The initiator preparation was the same as in example 1, adding 4500g of cyclohexane/n-hexane mixed solvent, 1.35g of 2, 2-bis (2-tetrahydrofuryl) propane and tetrahydrofurfuryl alcohol ethyl ether preparation (prepared at a mass ratio of 1: 2) into a 10L reaction kettle, stirring (150r/min) sufficiently and uniformly until the temperature reached 40-45 ℃, adding 32g of the prepared bi/multifunctional chain extension initiator, stirring uniformly, adding 312.5g of butadiene, controlling the temperature peak at 95-105 ℃ until the temperature does not rise for about 3min, adding 1.5g of ethylene oxide for reaction for 15min, adding 1g of water for hydrolysis reaction for 10min, introducing 20min of carbon dioxide into the liquid hydroxyl-terminated polybutadiene glue solution, and then adding tetra [ beta- (3, 5-di-tert-butyl-4-hydroxyphenyl) propionic acid.]A combined antioxidant of pentaerythritol ester and tris (2, 4-di-tert-butylphenyl) phosphite, the amount of the antioxidant added being 1.3phr, wherein tetrakis [ beta- (3, 5-bis-tert-butylphenyl) phosphiteTert-butyl-4-hydroxyphenyl) propionic acid]Adding pentaerythritol ester and tris (2, 4-di-tert-butylphenyl) phosphite in a ratio of 1:1, and then vacuumizing to remove cyclohexane solvent to obtain pure liquid hydroxyl-terminated polybutadiene. GPC characterized by a number average molecular weight of 12155g/mol, a molecular weight distribution of 1.04¹H NMR and¹³the product was characterized by C NMR, and from the results, it was found that the microstructure was 10.5%, 17.0%, 72.5% in cis-1, 4 structure, trans-1, 4 structure, and 1, 2-vinyl group, respectively, and the hydroxyl functionality was 2.6.

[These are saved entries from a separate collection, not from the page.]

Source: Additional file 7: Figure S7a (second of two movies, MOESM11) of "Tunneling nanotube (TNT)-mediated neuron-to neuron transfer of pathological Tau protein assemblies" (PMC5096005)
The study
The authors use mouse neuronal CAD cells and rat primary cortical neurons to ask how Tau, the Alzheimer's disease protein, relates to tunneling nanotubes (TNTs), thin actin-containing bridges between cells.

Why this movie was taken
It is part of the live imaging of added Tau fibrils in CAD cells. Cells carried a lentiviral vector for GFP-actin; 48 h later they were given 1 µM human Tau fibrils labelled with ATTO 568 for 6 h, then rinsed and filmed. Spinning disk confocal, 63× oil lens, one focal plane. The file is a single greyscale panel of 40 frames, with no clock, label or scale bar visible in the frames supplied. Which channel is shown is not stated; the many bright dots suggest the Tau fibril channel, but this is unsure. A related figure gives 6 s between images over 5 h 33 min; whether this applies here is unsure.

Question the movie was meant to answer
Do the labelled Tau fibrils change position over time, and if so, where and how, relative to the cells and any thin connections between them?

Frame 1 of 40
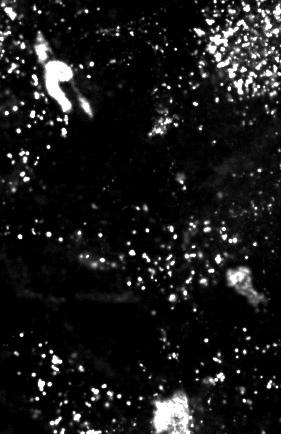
These are CAD cells, a mouse neuronal line, that have spent six hours with extracellular Tau fibrils and were then rinsed. In other cells, Tau aggregates bind cell-surface heparan sulfate proteoglycans and are taken up (PMC11710292); Tau aggregates have also been found inside tunneling nanotubes joining neuronal cells (PMC7721367). The experiment asks whether fibrils move within cells, and whether any travel along such bridges.

The puncta are ATTO 568-Tau: a companion recording of the same field shows these dots together with actin. The actin places them in cells. The region packed with Tau belongs to a broad, spread cell, and the speckled mass sits at that cell's spiky lower corner. From this corner a thin, straight actin bridge runs to the margin of an elongated, moderately loaded cell, and several small Tau puncta already lie on it or at its foot. The string of puncta in the lower dark gap lies instead in a wide, actin-rich neck below the elongated cell, not on a nanotube.

The curved body and other large masses are far bigger than endosomes and may be fibril clumps or debris. Membrane is not marked, so internalized and surface-bound Tau cannot be told apart. Movement cannot be judged from one frame.

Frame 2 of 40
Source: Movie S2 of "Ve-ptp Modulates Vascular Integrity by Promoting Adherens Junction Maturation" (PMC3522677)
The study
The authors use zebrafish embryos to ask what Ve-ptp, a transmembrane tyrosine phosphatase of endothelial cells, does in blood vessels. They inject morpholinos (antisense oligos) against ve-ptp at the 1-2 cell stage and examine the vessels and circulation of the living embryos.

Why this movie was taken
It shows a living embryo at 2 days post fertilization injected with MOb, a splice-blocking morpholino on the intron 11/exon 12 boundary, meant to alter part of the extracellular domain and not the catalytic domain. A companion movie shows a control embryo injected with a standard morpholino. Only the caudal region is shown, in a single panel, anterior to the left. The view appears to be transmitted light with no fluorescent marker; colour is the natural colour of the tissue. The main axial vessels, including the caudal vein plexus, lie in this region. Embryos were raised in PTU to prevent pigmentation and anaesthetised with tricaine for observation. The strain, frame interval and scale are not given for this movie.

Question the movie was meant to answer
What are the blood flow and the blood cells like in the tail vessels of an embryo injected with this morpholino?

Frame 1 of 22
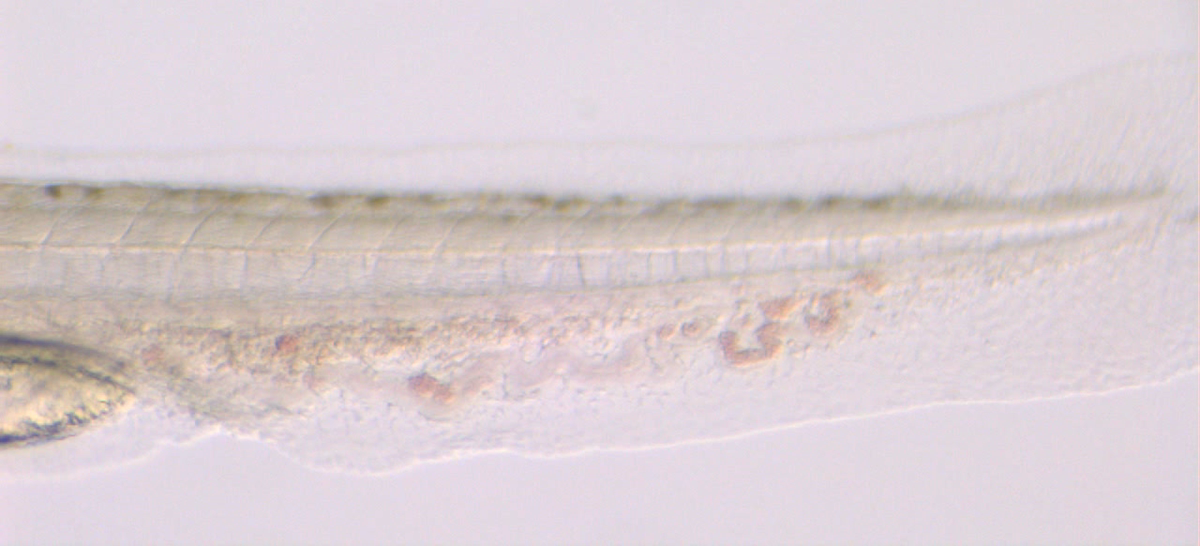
The tail of this 2-day embryo holds a simple vascular loop. Normally the heart drives blood tailward through the caudal artery, just beneath the notochord, and red cells turn near the tail tip and return through the caudal vein plexus, a honeycomb of venous channels that also becomes a niche for blood stem cells. Endothelial cells line these vessels. In mouse work, VE-PTP restrains Tie2 and VEGFR2 signalling and supports VE-cadherin adhesion, so disturbing its extracellular part could alter vessel remodelling, junctions or flow. The movie asks how blood behaves after MOb injection.

The trunk axis looks well formed, with a straight notochord and regularly spaced somite boundaries, so the embryo is not grossly misshapen. Haemoglobin supplies the contrast that reveals the red cells, and they are unevenly spread: they gather in discrete clumps below the notochord, from just behind the yolk extension to the posterior plexus, with paler stretches between. The hooked outline of the posterior clumps suggests cells packed inside winding plexus channels, though leakage into tissue cannot be excluded. This pattern probably reflects slow or stalled blood, but a single frame cannot show flow; whether the clumps hold their places in later frames will test that.

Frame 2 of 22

The applicants state that the present invention is illustrated by the above examples for the preparation of the low cis, high ethylene-based hydroxyl polybutadiene rubber of the present invention, but the present invention is not limited to the above examples, i.e., it is not meant to be construed as being limited thereto. It should be understood by those skilled in the art that any modification of the present invention, equivalent substitutions of the raw materials of the product of the present invention, addition of auxiliary components, selection of specific modes, etc., are within the scope and disclosure of the present invention.